Reconfiguring the code

Only if absolutely desperate and after consultation …

The package has very little code that is truly machine dependent, but what little machine dependence there may be has been isolated in a small set of routines in the “utl_*.f” files, that handle I/O units and file structure, timing and error handling, etc., functions that can be sensitive to the specific environment. These are segregated and organized in a fashion to make it easier to configure the code to the idiosyncrasies of a given platform. Currently, only two configurations are needed: a standard general version and a version to enable MPI-NEB, reflecting the militantly generic approach to programming structures used in the code (if it breaks, it’s gone). However, some computing platforms have special needs. An some old Alpha machines, the system had limits on the length of a single written record; it would write any length record you asked, but a read would intermittently and irreproducibly fail. Some systems have special conventions for connecting to the file system (esp. parallel file systems). If you need to alter the convention for file names, or what the default standard out/in units are. If your platform uses non-standard timing routines. All these potentially machine-dependent aspects can be addressed in the utl_*.f file. The code handles many system-dependent needs through pseudo-modules that are initialized in the STARTX routine. The utl_* routines should only be modified as a last resort and only after acquiring a detailed understanding of the problem. Handling machine dependencies without introducing other problems is an awkward enterprise.
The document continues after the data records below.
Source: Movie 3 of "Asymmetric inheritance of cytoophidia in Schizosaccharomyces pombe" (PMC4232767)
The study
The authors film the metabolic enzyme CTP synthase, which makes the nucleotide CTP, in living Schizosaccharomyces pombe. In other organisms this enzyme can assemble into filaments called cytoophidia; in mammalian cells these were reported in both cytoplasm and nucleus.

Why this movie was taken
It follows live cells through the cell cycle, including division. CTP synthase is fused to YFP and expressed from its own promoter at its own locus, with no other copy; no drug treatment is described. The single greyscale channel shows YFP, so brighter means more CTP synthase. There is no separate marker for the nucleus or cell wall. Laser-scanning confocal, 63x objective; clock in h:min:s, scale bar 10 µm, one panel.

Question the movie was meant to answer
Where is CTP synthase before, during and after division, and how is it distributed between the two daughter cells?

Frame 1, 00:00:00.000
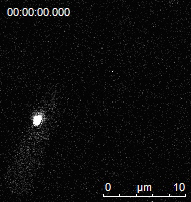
Fission yeast is a rod-shaped cell that grows at its tips, divides its nucleus without dissolving the envelope, and then builds a septum across its middle to make two similar daughters. CTP synthase converts UTP to CTP, using ATP and glutamine, and so supplies RNA, DNA and phospholipid synthesis. In other organisms its tetramers stack into filaments that bundle into cytoophidia, in equilibrium with soluble enzyme, and the effect on activity differs between species. Because the only CTP synthase here carries YFP, the signal reports the whole pool. The experiment asks whether an assembly is split, dissolved or passed intact to one daughter at division.

At the start, this cell holds its enzyme in two states: a dilute pool faintly filling the rod, and one very concentrated assembly about 1.5 µm long. The assembly looks compact, but a short filament seen end-on, or the glare of saturated signal, could give the same shape. The faint outline is roughly 13 µm long, near the usual division length, with the assembly off-centre toward one end. I see no septum, but without a wall marker I cannot exclude one, nor say whether the assembly is cytoplasmic or nuclear.

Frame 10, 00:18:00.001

Redimensioning the code – easy

Sometimes you want to run a calculation that is larger than what the code dimension parameters allow (these are echo’d in the output). The code output will usually tell you exactly what it needs to run. It is a simple procedure to modify the code size: edit “lcao.params”, the dimension file for the code, and recompile the main routine and relink the code.

The parameters in “lcao.params” define the limits on the code. This file is used in only one place: it is inserted via an “include” into the main program “lcaomain.f”. The virtue of this single use is that a redimensioned executable can be built by simply recompiling the main program (quick) and not the entire code (slower). The bulk of the code is in the subroutines file “lcaosubs.f”, and those subroutines are completely insensitive to dimensions.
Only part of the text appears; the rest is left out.